YOUR ASSIGNMENT: Could you reproduce the lines below from the one with "It is the zebrafish" through the one with "Question the movie was meant to answer"? Keep both ends and add nothing.

+++++

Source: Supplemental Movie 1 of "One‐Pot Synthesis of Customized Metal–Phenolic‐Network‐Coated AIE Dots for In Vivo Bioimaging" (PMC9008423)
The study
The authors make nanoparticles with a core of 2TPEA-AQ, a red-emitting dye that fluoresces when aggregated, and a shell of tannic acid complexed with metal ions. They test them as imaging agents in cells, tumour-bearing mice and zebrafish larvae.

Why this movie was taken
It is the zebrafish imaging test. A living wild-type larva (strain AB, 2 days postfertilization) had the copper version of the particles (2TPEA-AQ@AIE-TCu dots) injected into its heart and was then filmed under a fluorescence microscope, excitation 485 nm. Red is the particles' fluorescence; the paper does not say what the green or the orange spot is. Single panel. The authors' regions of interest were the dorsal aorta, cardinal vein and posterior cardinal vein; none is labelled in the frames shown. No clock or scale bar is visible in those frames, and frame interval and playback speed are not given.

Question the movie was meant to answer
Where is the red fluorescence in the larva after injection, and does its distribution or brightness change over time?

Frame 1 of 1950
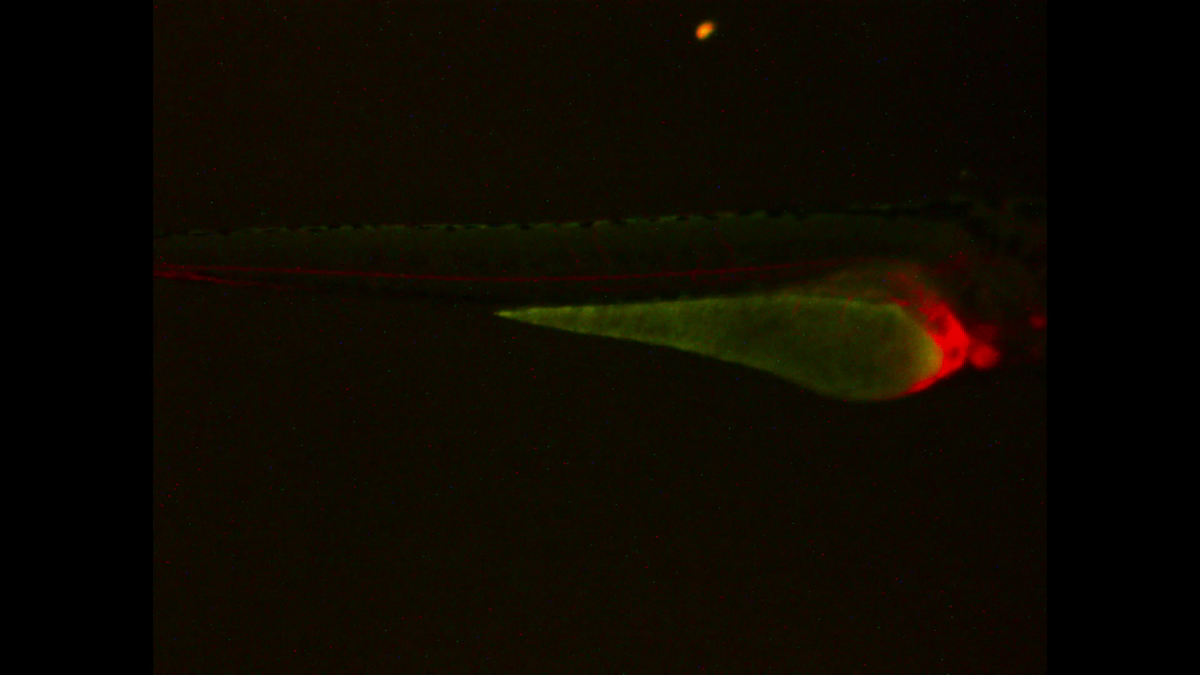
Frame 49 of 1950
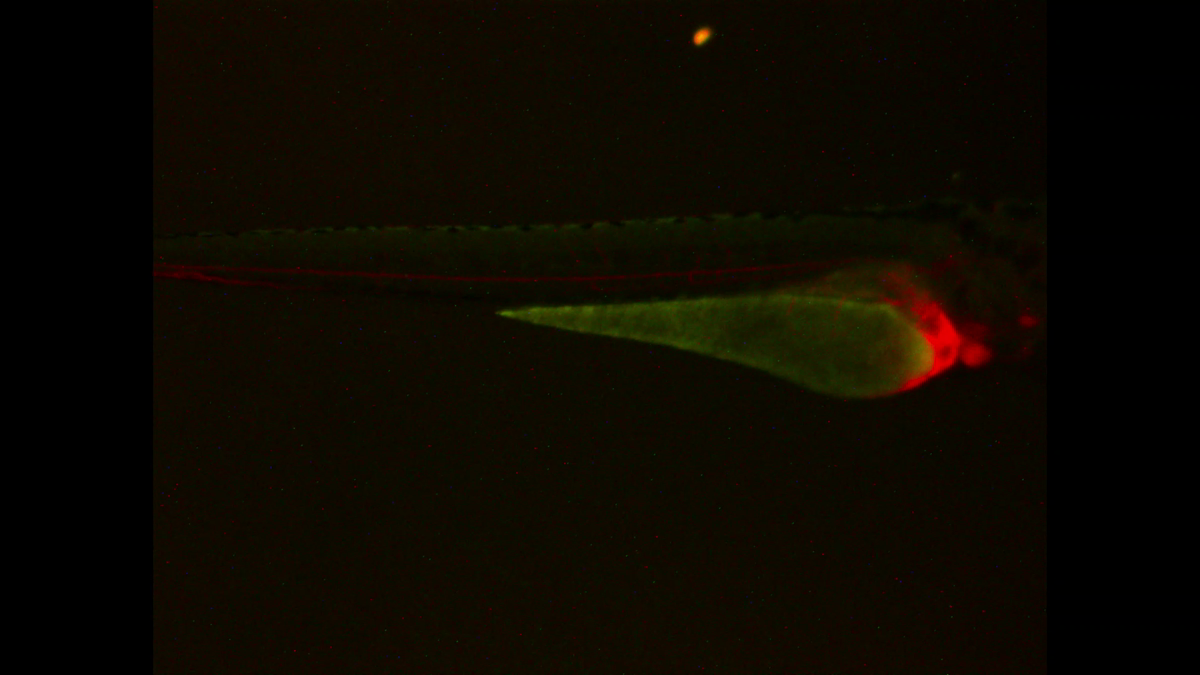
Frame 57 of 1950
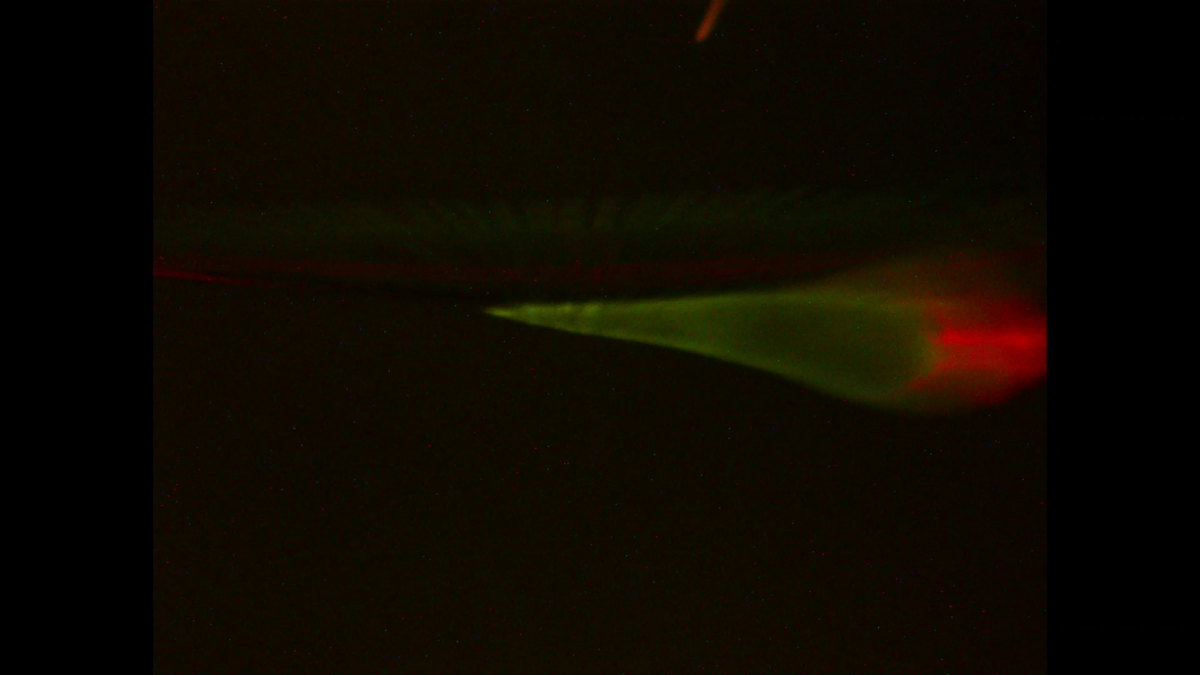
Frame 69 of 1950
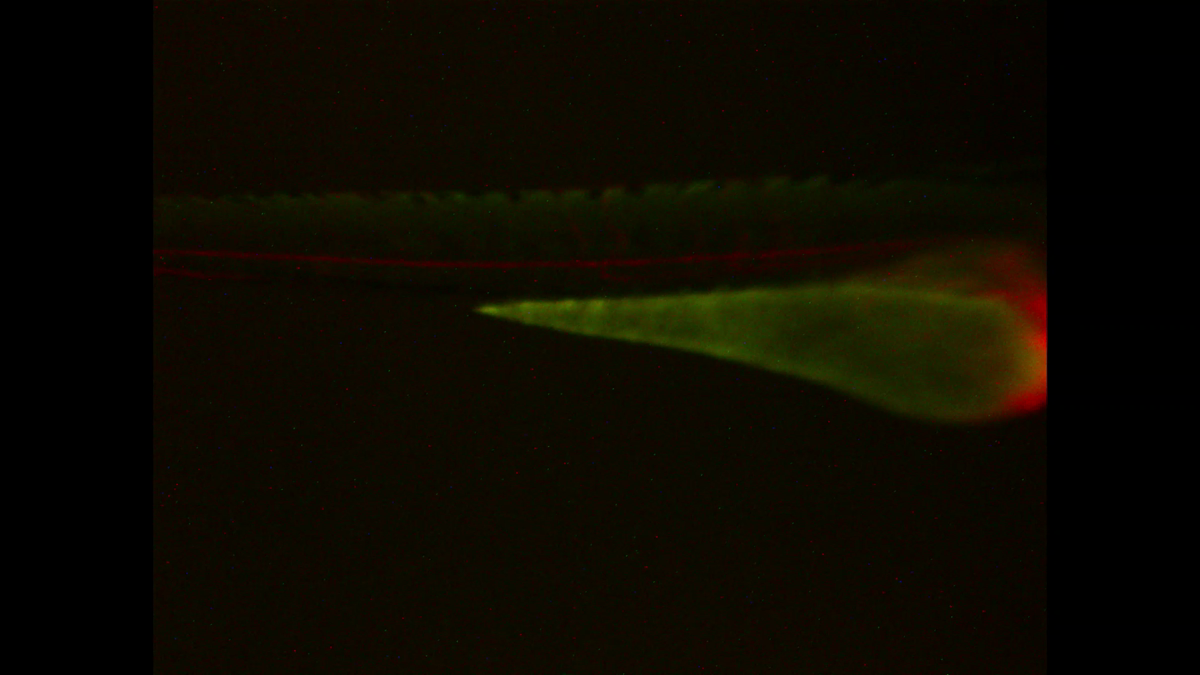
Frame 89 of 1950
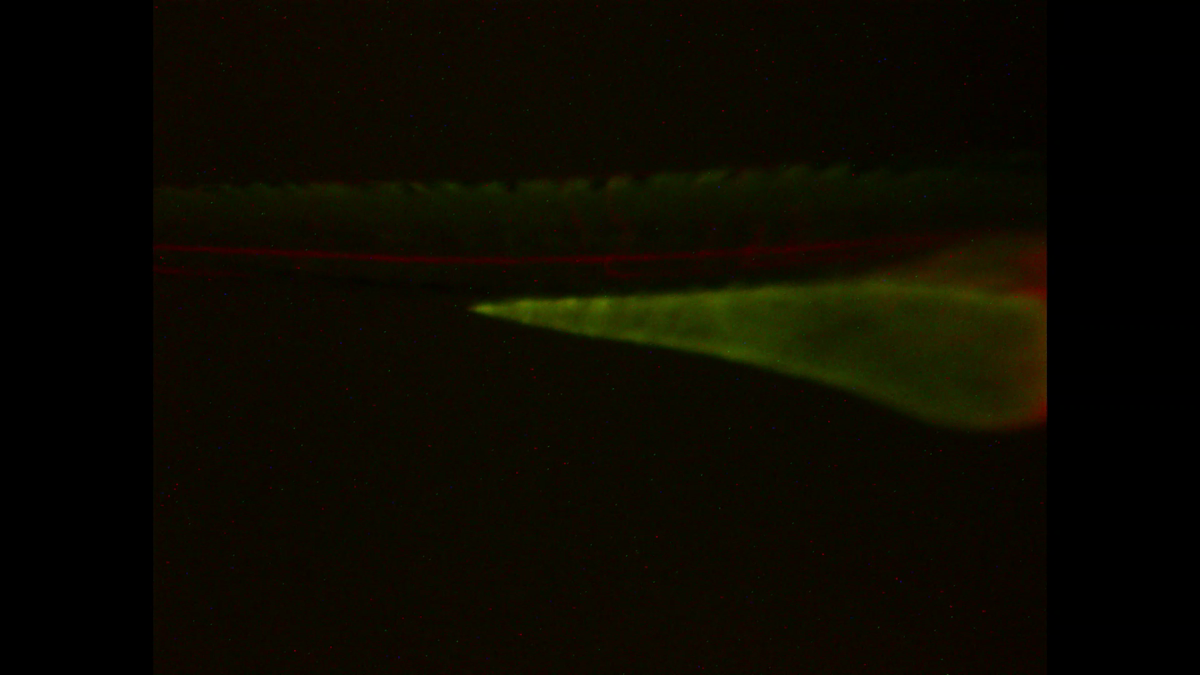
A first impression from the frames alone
The store beside the heart inflow stays bright while the aorta is supplied with ever fewer dots. The crescent at the yolk front is bright in the first frames, while the headward posterior cardinal vein is still largely unfilled by tail-derived blood (that edge reaches the hooks only near frame 1089). Venous return from the trunk therefore cannot have made the pool, although it may add to it later. If the pool were blood flowing freely into the heart, the heart should keep sending dots into the aorta. Instead the aorta fades by roughly two thirds and the probable heart lobes are no longer evident, yet the crescent is still bright with the same gaps. Inference: much of the store is cut off from through-flow, as leaked dots around the heart or yolk, dots held on the common cardinal vein wall, or a stagnant inflow pool. Blood from the head or the other side's cardinal vein could be what now feeds the aorta. This weakens the notes' idea that slow venous collection explains the pool.

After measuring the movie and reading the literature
Injected dye pool outlasts dye in the aorta
In one zebrafish larva injected at the heart with fluorescent particles, the bright patch between yolk and heart kept about three quarters of its signal while the aorta and the probable heart chamber lost two thirds or more, so most of the patch was probably not freely feeding the heart; an injection leftover or a sluggish pool is the ordinary explanation.

The decisive tests, exchange of the pool and its position relative to the vessel lumen, cannot be run on this film, and there is one larva (1 of 1) and no second movie. What follows is a mismatch seen, with its cause inferred.

Dots injected at the heart of a 2-day larva should leave through the dorsal aorta, turn in the tail and return by the cardinal veins. The first reader noticed that the bright crescent between yolk and heart does not fade with the aorta.

The mismatch is real. With the camera parked over the trunk, the aorta loses about two thirds of its red at 14 of 14 positions. Bleaching and focus do not explain it: the yolk is steady or slightly brighter, drift is under a pixel, and the vein brightens. Early aortic streaks run tailward. After correction for zoom and yolk brightness the crescent ends with about 73% of its starting signal in much the same pattern, so 'stays bright' is right for the peak but overstated for the total. The round lobe in front, probably a heart chamber, falls about 78% in 9 of 9 end frames.

Trunk venous return cannot have made the pool: it is complete at frame 1, whereas dots reach mid-yolk in that vein near frame 1110. Had a well-mixed pool been the heart's main supply, lobe and aorta should have kept roughly the pool's fraction. That much of it lay outside the main stream is therefore a fair inference, at about 65%.

Several results cut the other way. A bright spot in the head gains signal. The aorta's first large drop is almost simultaneous along most of its length, so the slow early flow, about 48 um/s if the film is real time, against about 390 um/s at this age, was not constant. Pool pixels plateau, yolk normalisation varies with zoom, and late refilling by the trunk vein cannot be excluded, since the full pool is unseen for most of the film.

The authors injected into the heart, and their uncoated control left residue at the injection point; an injection residue is the plainest reading. The paper reports the aortic fade and says all dots converged in the vein, while Figure 6 crops out the pool. For this larva, that sentence needs a caveat. Residue at an injection site is a familiar kind of result, so this is a new case of a known kind, of modest interest. Optical sectioning with a vessel reporter, or photobleaching the pool, would settle it.

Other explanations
1. Pool washed out, then refilled by dots returning in the posterior cardinal vein. For: the vein is bright and continuous to the yolk front by frames 1670-1745; the paper says the dots converged in the vein. Against: the vein front reaches its headward end late, the end crescent keeps the early pattern, the lobe just downstream stays dim. About 20% as main cause; some late top-up is likely.
2. Ordinary lumen feeding the heart, with constancy exaggerated by thick vessel geometry, glare or soft saturation. For: the common cardinal vein is a broad sheet over the yolk at this stage (established knowledge); plateau near 231. Against: areas below the plateau persist and lobe/crescent falls about 4-fold. About 15%.
3. The front lobe is an injected droplet, not a heart chamber (about 25%, can coexist with any of the above). No marker; its 8-14% changes in frames 1-49 are too few to call a beat. This would weaken the lobe argument but not the aorta/pool mismatch.
4. 'Same gaps mean fixed dots.' Rejected as evidence: pigment cells or vessel shape would give fixed gaps in flowing blood too.
5. Bleaching, focus, zoom or gain: excluded as main cause of the aortic fade by yolk, vein and drift; zoom remains an uncertainty of perhaps 10-20% on the pool total (inference).

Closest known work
Nearest: PMC9008423 (source, opened): aorta fade, vein filling, and residue at the injection point for the uncoated control. Left as new: a similar residue with the coated dots, and its numerical mismatch with aorta and lobe, in one larva. PMC9665412 (opened, passages): nanoparticles injected in the duct of Cuvier, the injection site marked on the whole-embryo figure, particles associated with venous endothelium; 1 h later, no pool-versus-aorta time course in the passages read. PMC8190279 (opened, passages): dyes injected in the pericardial cavity of 3-dpf larvae spread quickly to vessels, yolk injections stay mainly at the injection site; same idea of a local depot, different cargo and time scale (and a reminder that pericardial leakage of small dyes need not persist). PMC9598615 (opened, passages): 2-dpf blood speed 387 +/- 144 um/s, for comparison only. PMC6199111 (opened, passages): AIE nanoparticles injected retro-orbitally at 7 dpf gather in caudal haematopoietic tissue and liver; different site. No paper found in the searches measures this mismatch.

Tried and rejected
A first registration printed nothing and a first kymograph script ran out of memory; redone. Automatic tracing in a check jumped to the wrong vessel; only its yolk values are used. Lobe separation by a neck column failed in two early frames. An apparent late rise and fall of the lobe (14.5k to 28.6k to 12k) was image drift across a fixed box: lobe plus crescent stayed near 254k, and it vanished after alignment on the crescent. Early lobe changes were not accepted as heartbeat: 7-8 distinct images, changing zoom, and many near-duplicate file frames. Flow speed in windows after frame 500 was too weak to use. The persistence of gaps was dropped as evidence for fixed dots.

+++++

RESULT:
It is the zebrafish imaging test. A living wild-type larva (strain AB, 2 days postfertilization) had the copper version of the particles (2TPEA-AQ@AIE-TCu dots) injected into its heart and was then filmed under a fluorescence microscope, excitation 485 nm. Red is the particles' fluorescence; the paper does not say what the green or the orange spot is. Single panel. The authors' regions of interest were the dorsal aorta, cardinal vein and posterior cardinal vein; none is labelled in the frames shown. No clock or scale bar is visible in those frames, and frame interval and playback speed are not given.

Question the movie was meant to answer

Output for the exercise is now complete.